Analyses were performed to assess whether the use of chemotherapeutic agents or regimens against colorectal cancer (CRC) differed among countries, especially the United States (USA), the European Union (EU) and Japan.Methods
The data source for this study was the IMS Health, Oncology Analyzer™. We utilized data on the use of anticancer drugs and follow-up information for patients with CRC from April 2006 to March 2007, collected from the USA, the EU (G5: France, Germany, Italy, Spain and the UK) and Japan. A total of 102 502 patients were enrolled.Results
Wide differences were found in the actual regimens adopted by each region and nation. In other words, the concept of oncologist-related variability in chemotherapy for CRC was clearly seen. Factors such as a nation's historical characteristics and the healthcare policies of respective governments, including drug approval and cost-effectiveness, also appeared to have roles.

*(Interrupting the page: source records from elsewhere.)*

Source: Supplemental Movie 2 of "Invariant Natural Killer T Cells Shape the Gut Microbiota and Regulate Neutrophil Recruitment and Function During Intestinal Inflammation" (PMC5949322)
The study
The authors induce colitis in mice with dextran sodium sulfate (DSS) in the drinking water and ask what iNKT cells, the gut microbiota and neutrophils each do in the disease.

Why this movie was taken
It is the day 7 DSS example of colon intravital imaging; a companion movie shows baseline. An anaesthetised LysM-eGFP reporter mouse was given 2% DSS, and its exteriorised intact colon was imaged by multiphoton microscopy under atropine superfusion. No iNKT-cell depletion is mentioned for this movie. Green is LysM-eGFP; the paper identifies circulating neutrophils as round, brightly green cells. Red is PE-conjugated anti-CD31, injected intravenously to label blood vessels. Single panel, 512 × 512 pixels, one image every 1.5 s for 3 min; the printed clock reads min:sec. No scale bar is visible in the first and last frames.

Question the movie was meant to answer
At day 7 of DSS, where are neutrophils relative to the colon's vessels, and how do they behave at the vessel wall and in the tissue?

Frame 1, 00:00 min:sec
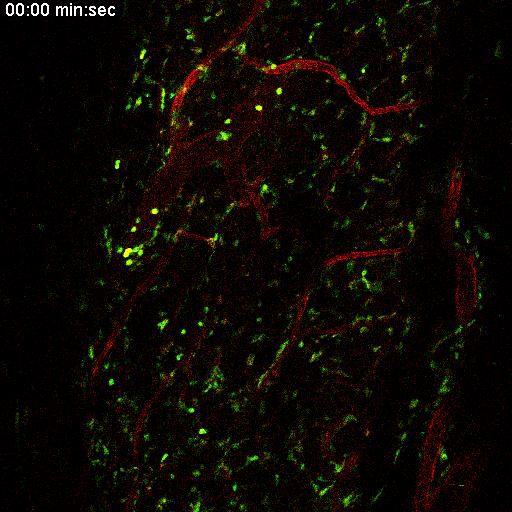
The colon wall is a vascularised tissue policed by myeloid cells. Anti-CD31 marks the endothelium, outlining narrow, bright-walled vessels and a broad, fainter one, probably a venule lying partly out of the focal plane. LysM-eGFP reports myeloid identity: the brightest round cells fit the paper's description of circulating neutrophils, while the dimmer, irregular or elongated cells may include monocytes and macrophages.

In other vascular beds, neutrophils are slowed on inflamed venular endothelium by selectins, arrest through integrins, then crawl and cross the wall. DSS injures the colonic epithelium, and exposure to luminal bacteria then drives signals that promote this recruitment. The movie asks which of these steps neutrophils are taking at day 7.

Myeloid cells are already widespread at this point, many in the spaces between labelled vessels and others strung along vessel walls. Several bright, round neutrophils lie over or beside the broad vessel, with a tight cluster near one end, suggesting local accumulation, perhaps at the endothelium. Their compact shape fits cells in blood or newly arrested, but one optical section cannot separate inside from outside the wall, especially where small capillaries label weakly. Nor can it show whether they are flowing, rolling or stuck; their displacement between frames will.

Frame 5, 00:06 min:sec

However, comparisons of 5-year relative survival rates from population-based cancer registries in the USA, the EU and Japan showed that survival rates for CRC in the three regions did not differ widely, despite differences in the actual use of medical therapy. This may suggest that regional usage trends for anticancer regimens were optimal, although the application of chemotherapy was not the intentional standardization.Conclusions
Global information exchanges regarding oncologist-related factors along with global evidence could result in patient survival being prolonged by the establishment of intentional standardized treatments suited for regional characteristics.